Focus on standardized tests ruining public education
Standardized Test Scores.
Those three words head the list of reasons why teachers like me give up their dream of relishing those joyful, “I get it!” moments with students — when we open their minds to the knowledge and critical thinking so crucial to their success.
The “No Child Left Behind” preoccupation with such scores has led to a “teaching to the test” academic sinkhole, dumbing-down an America too cheap to pay for competent teaching talent.
Crushing paperwork, time crunches, absurd curricula and unrealistic expectations only accelerate the resulting exodus of quality teachers.
President George W. Bush’s witless test-and-punish program is not the only cause.
“Libs and Lawyers” took away the proverbial whip (ceiling-mounted, facial-recognition video automatically streamed to misbehaving kids’ parents would help), thus ceding classroom control to incorrigibles.

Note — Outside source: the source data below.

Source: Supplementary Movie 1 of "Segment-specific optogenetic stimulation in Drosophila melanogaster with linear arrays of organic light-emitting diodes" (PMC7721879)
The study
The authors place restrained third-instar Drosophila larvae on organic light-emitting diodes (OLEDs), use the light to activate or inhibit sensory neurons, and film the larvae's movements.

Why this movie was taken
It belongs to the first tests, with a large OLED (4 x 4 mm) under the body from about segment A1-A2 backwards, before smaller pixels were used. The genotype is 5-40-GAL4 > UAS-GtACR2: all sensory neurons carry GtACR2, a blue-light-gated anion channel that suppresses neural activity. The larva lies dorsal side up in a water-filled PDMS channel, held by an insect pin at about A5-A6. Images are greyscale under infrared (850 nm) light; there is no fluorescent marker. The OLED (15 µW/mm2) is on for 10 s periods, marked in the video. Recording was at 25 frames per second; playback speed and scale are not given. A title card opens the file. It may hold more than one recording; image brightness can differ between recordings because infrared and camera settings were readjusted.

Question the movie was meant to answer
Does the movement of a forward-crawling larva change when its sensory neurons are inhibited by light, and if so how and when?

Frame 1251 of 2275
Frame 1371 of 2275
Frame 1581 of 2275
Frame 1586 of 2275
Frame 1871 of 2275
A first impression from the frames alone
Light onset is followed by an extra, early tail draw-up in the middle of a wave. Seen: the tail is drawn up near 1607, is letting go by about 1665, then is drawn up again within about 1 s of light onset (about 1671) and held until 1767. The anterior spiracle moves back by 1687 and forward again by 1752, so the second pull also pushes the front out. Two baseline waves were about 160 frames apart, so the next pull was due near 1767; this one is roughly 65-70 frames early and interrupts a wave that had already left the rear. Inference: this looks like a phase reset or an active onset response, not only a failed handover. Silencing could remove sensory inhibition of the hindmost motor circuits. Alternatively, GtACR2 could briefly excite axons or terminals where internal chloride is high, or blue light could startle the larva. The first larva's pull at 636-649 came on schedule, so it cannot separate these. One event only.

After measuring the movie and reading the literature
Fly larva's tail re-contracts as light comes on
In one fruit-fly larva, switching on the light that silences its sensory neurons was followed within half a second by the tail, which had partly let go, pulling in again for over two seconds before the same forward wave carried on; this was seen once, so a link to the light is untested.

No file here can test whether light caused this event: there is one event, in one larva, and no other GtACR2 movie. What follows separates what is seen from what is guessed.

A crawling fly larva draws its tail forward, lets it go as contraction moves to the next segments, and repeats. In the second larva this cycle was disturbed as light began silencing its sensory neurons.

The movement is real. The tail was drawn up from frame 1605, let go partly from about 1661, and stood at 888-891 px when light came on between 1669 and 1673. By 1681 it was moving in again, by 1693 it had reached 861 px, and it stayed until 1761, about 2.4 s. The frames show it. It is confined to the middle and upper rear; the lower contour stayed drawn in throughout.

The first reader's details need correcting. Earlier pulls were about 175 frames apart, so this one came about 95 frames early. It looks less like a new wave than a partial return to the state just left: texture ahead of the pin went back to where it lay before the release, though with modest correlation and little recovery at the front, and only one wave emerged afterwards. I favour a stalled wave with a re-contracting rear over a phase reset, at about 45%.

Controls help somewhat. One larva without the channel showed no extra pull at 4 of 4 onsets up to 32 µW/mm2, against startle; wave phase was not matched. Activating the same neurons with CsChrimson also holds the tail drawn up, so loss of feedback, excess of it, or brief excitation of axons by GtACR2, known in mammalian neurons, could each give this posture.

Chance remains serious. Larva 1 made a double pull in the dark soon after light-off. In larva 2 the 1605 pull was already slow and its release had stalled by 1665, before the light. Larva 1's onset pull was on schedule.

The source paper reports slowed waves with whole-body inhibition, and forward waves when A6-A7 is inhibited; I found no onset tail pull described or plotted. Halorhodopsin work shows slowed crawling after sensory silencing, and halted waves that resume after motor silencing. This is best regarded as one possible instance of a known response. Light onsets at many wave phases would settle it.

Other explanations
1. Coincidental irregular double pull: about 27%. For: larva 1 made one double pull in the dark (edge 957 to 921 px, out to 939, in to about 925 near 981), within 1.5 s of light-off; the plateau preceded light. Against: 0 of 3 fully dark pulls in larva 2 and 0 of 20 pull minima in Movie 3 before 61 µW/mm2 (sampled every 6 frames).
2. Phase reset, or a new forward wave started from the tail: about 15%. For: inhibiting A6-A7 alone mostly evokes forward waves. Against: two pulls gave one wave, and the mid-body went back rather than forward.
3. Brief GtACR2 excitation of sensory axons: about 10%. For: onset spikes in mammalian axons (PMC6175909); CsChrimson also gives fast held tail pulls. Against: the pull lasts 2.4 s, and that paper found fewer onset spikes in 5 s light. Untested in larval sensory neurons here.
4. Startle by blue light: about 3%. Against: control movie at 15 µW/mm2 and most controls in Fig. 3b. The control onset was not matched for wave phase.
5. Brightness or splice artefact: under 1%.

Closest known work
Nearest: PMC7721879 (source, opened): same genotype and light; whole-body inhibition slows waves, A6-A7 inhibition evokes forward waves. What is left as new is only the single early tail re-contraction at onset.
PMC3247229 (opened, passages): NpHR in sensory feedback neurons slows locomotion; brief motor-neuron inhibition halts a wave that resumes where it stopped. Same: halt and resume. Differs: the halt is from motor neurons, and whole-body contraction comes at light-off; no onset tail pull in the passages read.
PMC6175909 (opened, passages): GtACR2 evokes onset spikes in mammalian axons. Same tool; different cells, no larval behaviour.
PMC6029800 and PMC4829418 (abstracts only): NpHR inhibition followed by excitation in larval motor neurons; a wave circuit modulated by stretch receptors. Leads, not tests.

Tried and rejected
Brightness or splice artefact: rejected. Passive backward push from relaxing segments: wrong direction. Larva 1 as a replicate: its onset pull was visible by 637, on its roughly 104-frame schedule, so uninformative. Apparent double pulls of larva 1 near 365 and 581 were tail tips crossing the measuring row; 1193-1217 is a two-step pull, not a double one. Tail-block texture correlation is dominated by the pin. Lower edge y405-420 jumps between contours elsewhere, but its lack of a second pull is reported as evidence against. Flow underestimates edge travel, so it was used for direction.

Add a litany of silly regulations, pointless meetings, worthless data collection, poor judgment (remember the seventh grader suspended for doodling a stick figure of a rifleman?), chronically-complaining parents, and we get predictable results:
Universities now remediate, rather than augment.
Comedy shows street-interview college students for “ignorance-entertainment.”
And private-school siphonings exacerbate de facto resegregation.
Why would any sane teacher stay?
That question took me to an emotional place far from my childhood dream of becoming a teacher, when I played school every afternoon with my stuffed animals and toy chalkboard. It took me far from my realization that there was never really a question of what I would do. And far from the pride I took in my love of children, my organizational skills, and my ability to stimulate analytical thought.
I’m grateful that I still work with children, but in a less controlling setting.
Charlotte DiOrio worked in the Beaufort County School District from 1993 to 2016. She now works as an early interventionist for the South Carolina School for the Deaf and Blind coordinating services with local providers for children from birth to age 3.